*** Opening of DATASET EXTRACT ***
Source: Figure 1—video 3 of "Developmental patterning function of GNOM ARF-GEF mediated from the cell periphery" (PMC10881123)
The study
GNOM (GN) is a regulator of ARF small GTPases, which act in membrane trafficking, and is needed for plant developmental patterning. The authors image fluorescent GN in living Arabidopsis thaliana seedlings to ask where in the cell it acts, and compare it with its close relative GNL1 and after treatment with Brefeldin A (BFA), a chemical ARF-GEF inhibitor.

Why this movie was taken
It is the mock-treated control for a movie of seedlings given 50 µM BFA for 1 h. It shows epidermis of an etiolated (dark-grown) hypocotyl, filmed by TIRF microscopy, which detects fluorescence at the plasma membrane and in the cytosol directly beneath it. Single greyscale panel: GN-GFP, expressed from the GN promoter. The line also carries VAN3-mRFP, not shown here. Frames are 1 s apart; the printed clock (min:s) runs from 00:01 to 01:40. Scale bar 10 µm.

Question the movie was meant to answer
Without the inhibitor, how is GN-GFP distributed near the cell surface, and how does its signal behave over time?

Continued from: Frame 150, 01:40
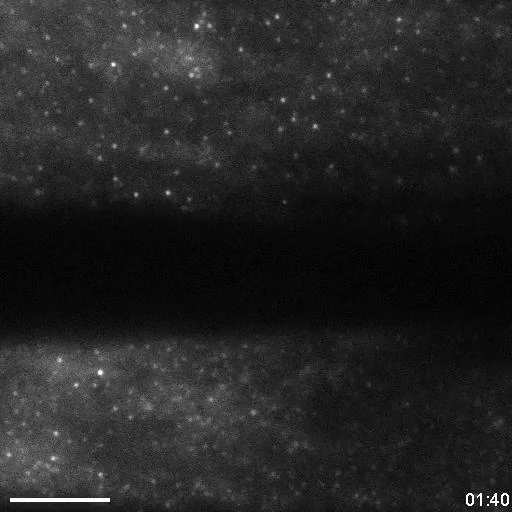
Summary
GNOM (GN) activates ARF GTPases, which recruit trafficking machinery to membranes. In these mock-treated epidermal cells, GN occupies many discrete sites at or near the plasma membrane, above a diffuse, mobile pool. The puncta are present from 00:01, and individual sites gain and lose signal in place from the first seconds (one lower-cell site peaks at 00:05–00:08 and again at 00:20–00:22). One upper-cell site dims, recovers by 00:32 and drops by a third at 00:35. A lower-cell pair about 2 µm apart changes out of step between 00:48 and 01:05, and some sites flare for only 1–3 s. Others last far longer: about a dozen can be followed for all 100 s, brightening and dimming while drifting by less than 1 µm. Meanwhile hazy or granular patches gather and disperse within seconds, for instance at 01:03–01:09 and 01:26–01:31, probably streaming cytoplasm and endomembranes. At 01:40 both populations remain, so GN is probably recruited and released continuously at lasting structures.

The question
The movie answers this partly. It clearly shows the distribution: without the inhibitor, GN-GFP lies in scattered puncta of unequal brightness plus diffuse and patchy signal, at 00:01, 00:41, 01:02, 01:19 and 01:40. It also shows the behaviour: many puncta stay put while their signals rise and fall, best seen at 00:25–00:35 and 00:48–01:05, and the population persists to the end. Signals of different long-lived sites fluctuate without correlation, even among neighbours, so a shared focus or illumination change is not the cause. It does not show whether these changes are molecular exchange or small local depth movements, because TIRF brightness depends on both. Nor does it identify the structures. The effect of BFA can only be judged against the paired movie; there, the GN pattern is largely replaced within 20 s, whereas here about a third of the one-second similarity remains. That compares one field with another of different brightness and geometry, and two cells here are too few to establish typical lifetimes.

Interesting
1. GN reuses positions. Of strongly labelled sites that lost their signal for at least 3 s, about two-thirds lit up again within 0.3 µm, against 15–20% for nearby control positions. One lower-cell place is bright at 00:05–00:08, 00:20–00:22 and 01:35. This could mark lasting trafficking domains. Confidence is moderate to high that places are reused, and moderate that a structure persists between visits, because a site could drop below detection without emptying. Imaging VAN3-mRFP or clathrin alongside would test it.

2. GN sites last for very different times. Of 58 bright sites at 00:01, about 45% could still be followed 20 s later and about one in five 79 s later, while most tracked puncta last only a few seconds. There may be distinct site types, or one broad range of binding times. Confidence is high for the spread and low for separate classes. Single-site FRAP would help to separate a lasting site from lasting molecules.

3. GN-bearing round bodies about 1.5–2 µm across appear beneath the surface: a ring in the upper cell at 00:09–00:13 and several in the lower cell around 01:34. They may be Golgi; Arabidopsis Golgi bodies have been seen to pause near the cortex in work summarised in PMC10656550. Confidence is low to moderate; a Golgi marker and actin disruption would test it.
*** Close of DATASET EXTRACT ***
WORK TO BE COMPLETED> After locating the line with "GNOM (GN) is" in the material above, return it and each line after it exactly, ending at the line with "Why this movie was taken".

ANSWER SPACE>
GNOM (GN) is a regulator of ARF small GTPases, which act in membrane trafficking, and is needed for plant developmental patterning. The authors image fluorescent GN in living Arabidopsis thaliana seedlings to ask where in the cell it acts, and compare it with its close relative GNL1 and after treatment with Brefeldin A (BFA), a chemical ARF-GEF inhibitor.

Why this movie was taken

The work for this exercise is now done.